**Exercise:**
Counting the line with "Why this movie was taken" as the last one, copy out the lines of the data exactly from the first onward.

**Input data:**
====
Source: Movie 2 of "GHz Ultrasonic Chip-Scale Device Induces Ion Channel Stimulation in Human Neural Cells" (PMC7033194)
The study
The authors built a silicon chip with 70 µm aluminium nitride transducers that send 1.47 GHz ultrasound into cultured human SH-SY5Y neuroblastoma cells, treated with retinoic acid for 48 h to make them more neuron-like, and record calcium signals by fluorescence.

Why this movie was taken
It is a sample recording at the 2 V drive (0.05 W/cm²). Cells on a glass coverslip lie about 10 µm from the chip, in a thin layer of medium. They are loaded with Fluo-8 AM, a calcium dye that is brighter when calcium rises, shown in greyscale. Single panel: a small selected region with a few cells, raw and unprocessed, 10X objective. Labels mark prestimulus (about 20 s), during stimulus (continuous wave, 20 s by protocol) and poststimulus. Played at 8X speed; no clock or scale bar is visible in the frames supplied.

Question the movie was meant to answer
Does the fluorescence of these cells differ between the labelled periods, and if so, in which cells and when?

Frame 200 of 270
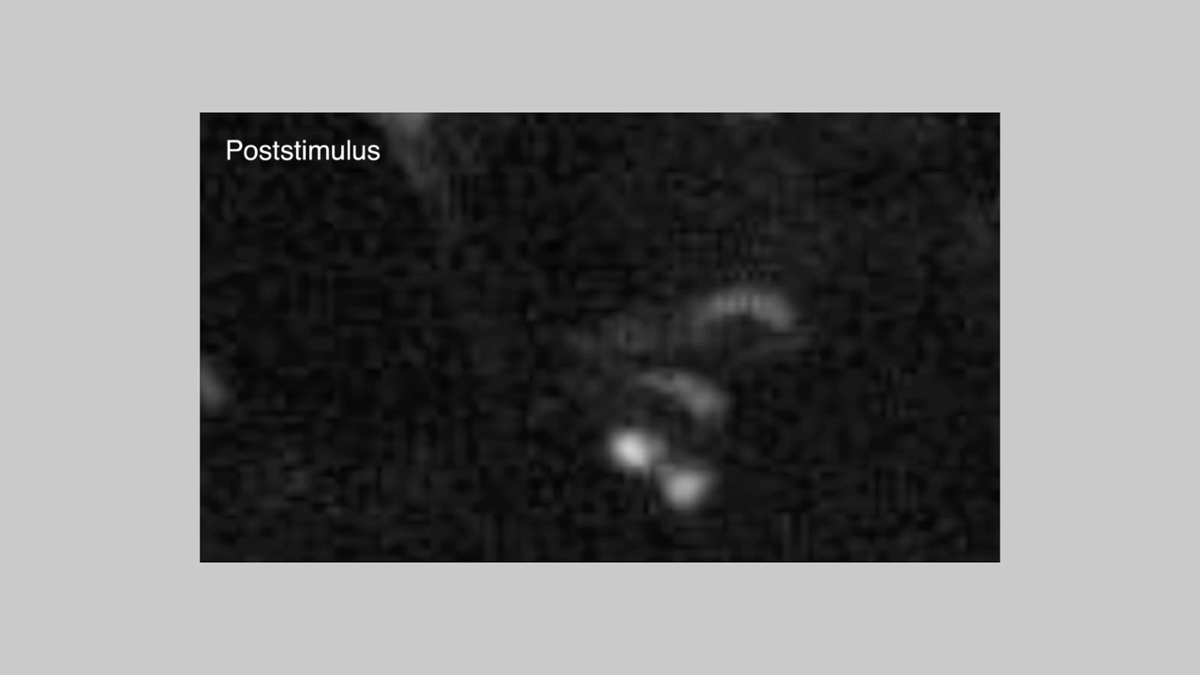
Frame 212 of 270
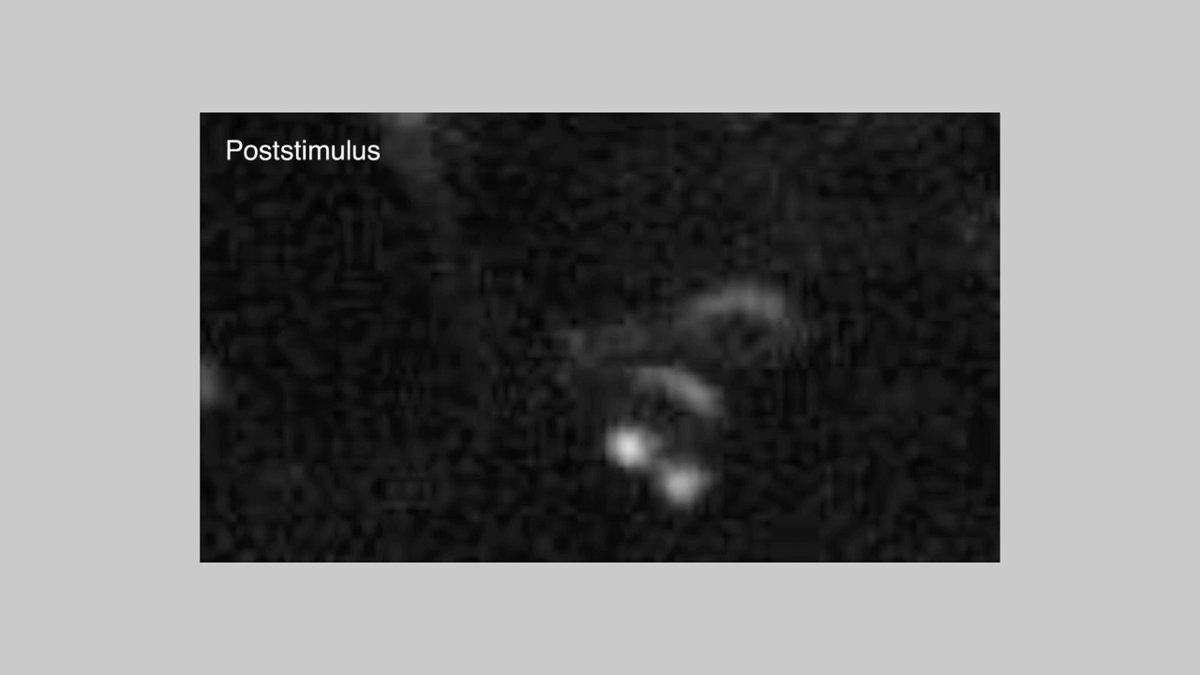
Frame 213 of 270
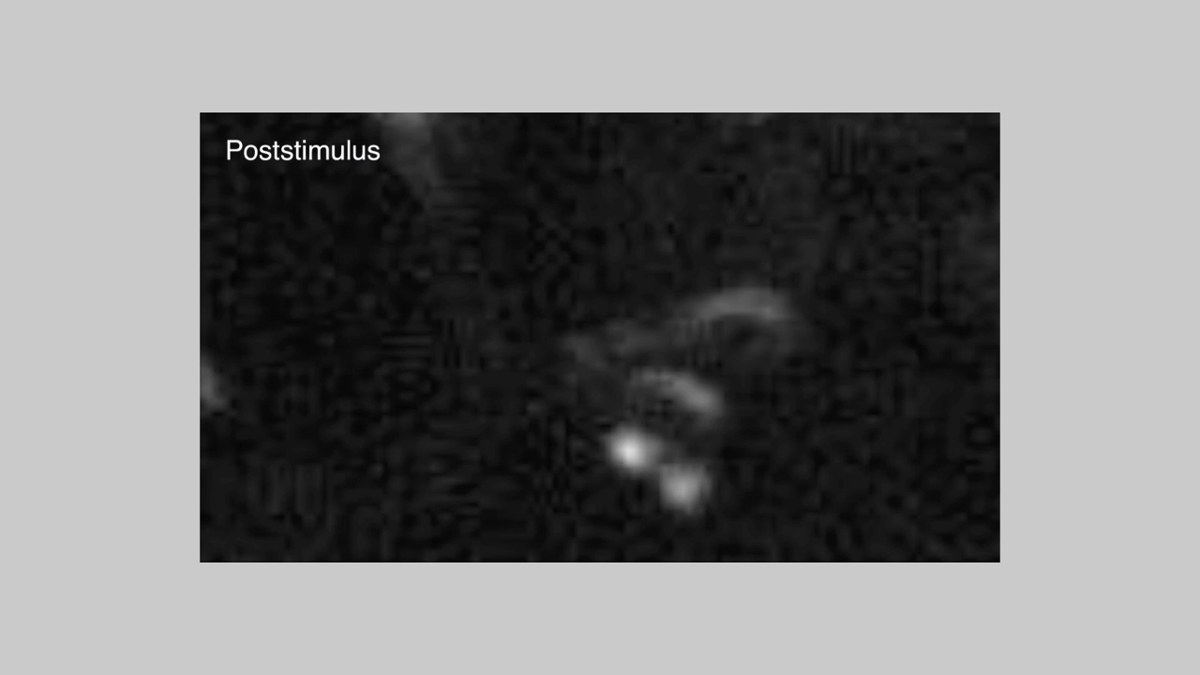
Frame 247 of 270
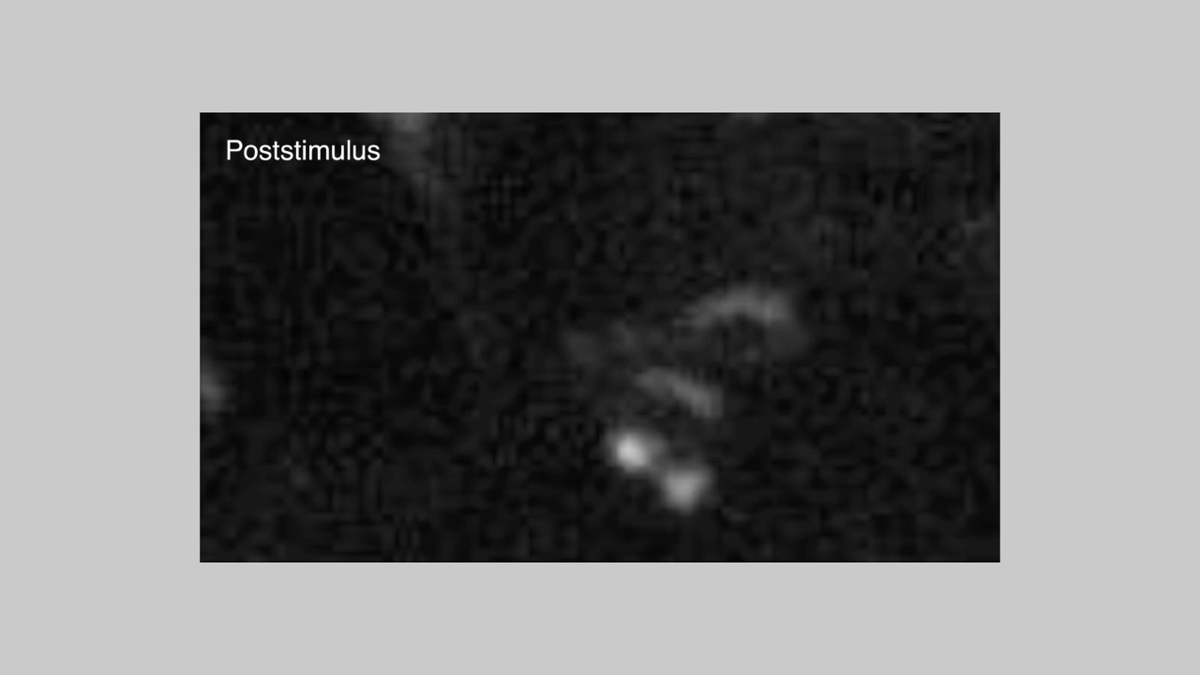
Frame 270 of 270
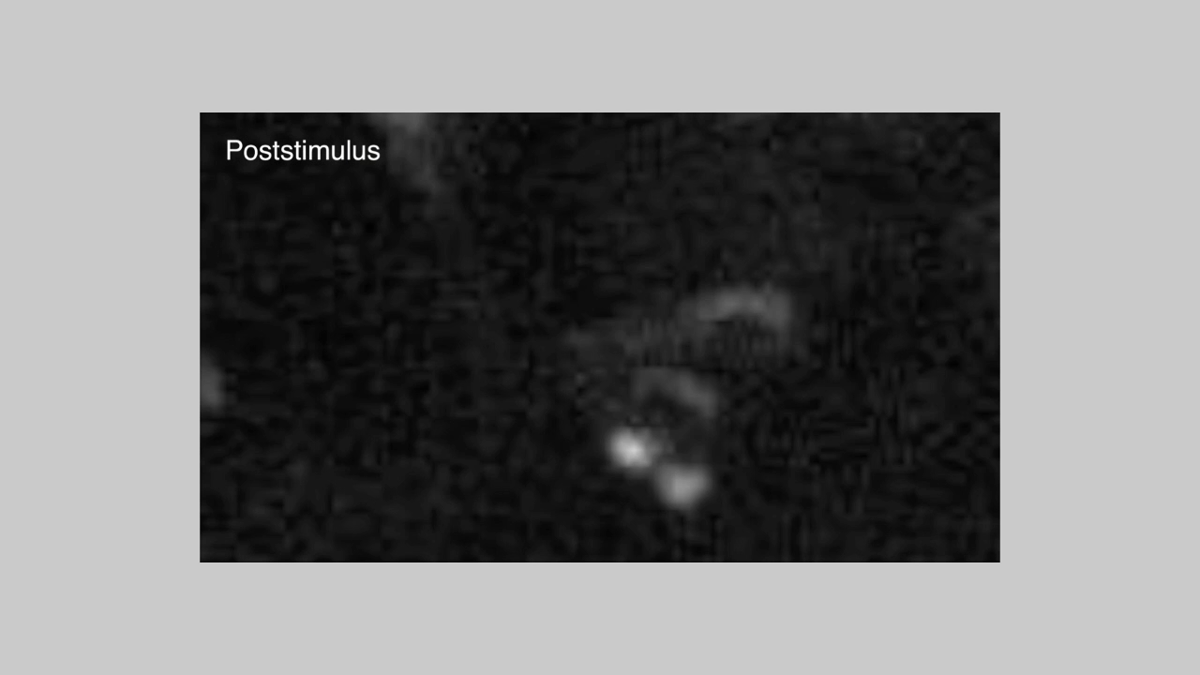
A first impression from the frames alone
One faint cell makes a slow, large Fluo-8 transient long after the stimulus label has gone. Seen in frames: the curved cell is barely visible through prestimulus, labelled stimulus and early poststimulus, then brightens from about frame 183, roughly doubles by about frame 216 and fades in place while its outline stays fixed. The pair and the arched cell do not rise. Established knowledge: direct gating of a membrane channel would normally raise calcium within a second or so, whereas IP3-linked release or a diffusible messenger can take many seconds. Inference: if ultrasound is the cause, a slow intermediate step is needed, such as phospholipase C, released ATP, store overload or slow heating. A spontaneous transient is the main alternative, and one event cannot decide. The responder is also among the dimmest cells at baseline.

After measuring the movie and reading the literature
A real late calcium rise, already plotted
One faint cell brightens more than twofold and then fades, well after the ultrasound label has gone; the event is real, but the source paper plots many such late calcium rises and discusses why they come after the stimulus.

The question was whether a faint curved cell in the 2 V ultrasound movie really makes a large calcium rise long after the stimulus label has gone, and whether this tells us how ultrasound acts. The deciding tests of cause, a drive-off sham and drug blocks on the same cell, are not in the data.

The rise is real, in 1 cell and 1 small patch of 9 structures traced. The cell stays at 20-23 grey levels until about frame 185, peaks at frame 217 at 2.3 times baseline, and is still falling at the end; noise is about 1.2 levels. In equal windows, 0 of 681 tiles rise strongly before the label and 9 do in frames 142-210. The bright pair dims with constant width, so a focus step, gain change or stray light does not explain it, although there is slow drift of 1.5-3.4 px. The outline matches a shape visible at baseline. The patch to its left follows about 8 frames later, which the first reader did not note.

The delay is less certain than it looks. In all four movies labels change on multiples of 24 frames, and the labelled stimulus lasts 24 frames in two and 48 in two, although protocol gives 20 s. If label onset is right and the stimulus lasted 20 s, the rise began about 10-17 s after its end; this assumes a frame rate.

Similar events appear in 2 of 3 other movies, at scattered times, and are absent with gentamicin (0 of 624 tiles). Against a clean link, two patches in the 5 V movie rise before the label. Regions were chosen by the authors and cannot give rates.

The paper already reports this. Figs 6, 9 and S3 plot 2 V transients well after stimulus end, and the text says transients arise after the stimulus, gives network, threshold and slow-transient reasons, and takes its statistics 40 s after the end. Movie 2 is supplied as an example.

The cause stays open. All three 2 V trials change significantly and the low-intensity and gentamicin trials do not, but single control cells also reach about 2.0-2.2, nearly this cell's 2.3. I put dependence on ultrasound at about 55%. A slow step is plausible: in PC-3 cells focused ultrasound releases stored calcium, with 20-30 s delays under some inhibitors, whereas cortical neurons respond within about 200 ms. Nothing here separates store release, a messenger or threshold build-up. The useful leftover is practical: do not measure latency from these labels.

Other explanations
1. Spontaneous transient, unrelated to ultrasound: about 38%. For: one event, scattered delays, a prestimulus period shorter than the poststimulus period, selected regions, no sham, pre-label rises in the 5 V movie (2 patches), single control cells reaching about 2.0-2.2. Against: no significant change in 3 of 3 low-intensity and 3 of 3 gentamicin trials; gentamicin movie 0 of 624 tiles. Gentamicin could also suppress spontaneous activity.
2. Late effect of illumination or dye load: about 5%. For: clear bleaching, onset late in a long exposure. Against: low-intensity and gentamicin recordings, imaged in a similar way, show no significant rise.
3. Focus, drift or thickness change: about 5%. For: slow drift of 1.5-3.4 px; the authors themselves flag a few late 0.05 W/cm2 traces, at about 41 and 77 s, as possible motion (Fig. S3b). Against: drift is steady, pair width is constant, and the signal rises and falls in place.
4. Scattered light or display scaling: under 2%. The pair dims throughout while the curved cell rises.
5. Passing debris: under 2%. Fixed outline matching the faint baseline image.
Rivals 3-5 contest that it is a calcium signal; rivals 1-2 contest the cause.

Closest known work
Nearest: PMC7033194 (opened), the source itself: same cells, dye, drive and late transients. Left as new: only the lag to the second patch in this movie and the point that the labels are a poor clock.
PMC7325310 (opened, selected passages): focused ultrasound on PC-3 cancer cells; responses lost with thapsigargin, kept in no or low external calcium; with pannexin-1 or IP3-receptor inhibition, onset shifts by about 20-30 s. Same: ultrasound followed by slow single transients. Differs: other cells, other ultrasound, delays that appear under drugs.
PMC8789820 (opened, selected passages): focused ultrasound on mouse cortical neurons; gradual calcium build-up, onset delay about 200 ms. Same: build-up idea. Differs: about a hundred times faster, which counts against simple build-up as the cause here.
PMC10673841 (opened, selected passages): pressing one neuron gives slow calcium plateaus (about 42 s) that pass to about a third of neighbours by gap junctions. Same: slow events, spread. Differs: pipette, not ultrasound.
Merino et al. (ref. 32) not opened; the source says 1 MHz ultrasound alone did not stimulate this line.

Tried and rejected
Slow ramp beginning at the stimulus label as a sign of priming: a two-slope fit breaks at frame 48 in one one-sided cell (label 49), but at 68 in the other, at 39 in the curved cell (label 73, weak fit, F 6), and at 47, 106 and 84 in 5 V structures (label 73). 1 of 6 fits, so dropped. Fixed delay after the label: rejected, 5 V peaks spread from frame 140 to 245. No activity before the stimulus: holds for the 2 V movie (0 of 681 tiles above 12) but not for the 5 V movie (6 of 456 tiles above 12). Smooth wave along the curved cell: only the left end lags, and the pixel map is noisy at the edges. The first main-movie pre-label tile count included label text and is replaced by a check. First script failed on a missing module.
====
**Answer:**
Source: Movie 2 of "GHz Ultrasonic Chip-Scale Device Induces Ion Channel Stimulation in Human Neural Cells" (PMC7033194)
The study
The authors built a silicon chip with 70 µm aluminium nitride transducers that send 1.47 GHz ultrasound into cultured human SH-SY5Y neuroblastoma cells, treated with retinoic acid for 48 h to make them more neuron-like, and record calcium signals by fluorescence.

Why this movie was taken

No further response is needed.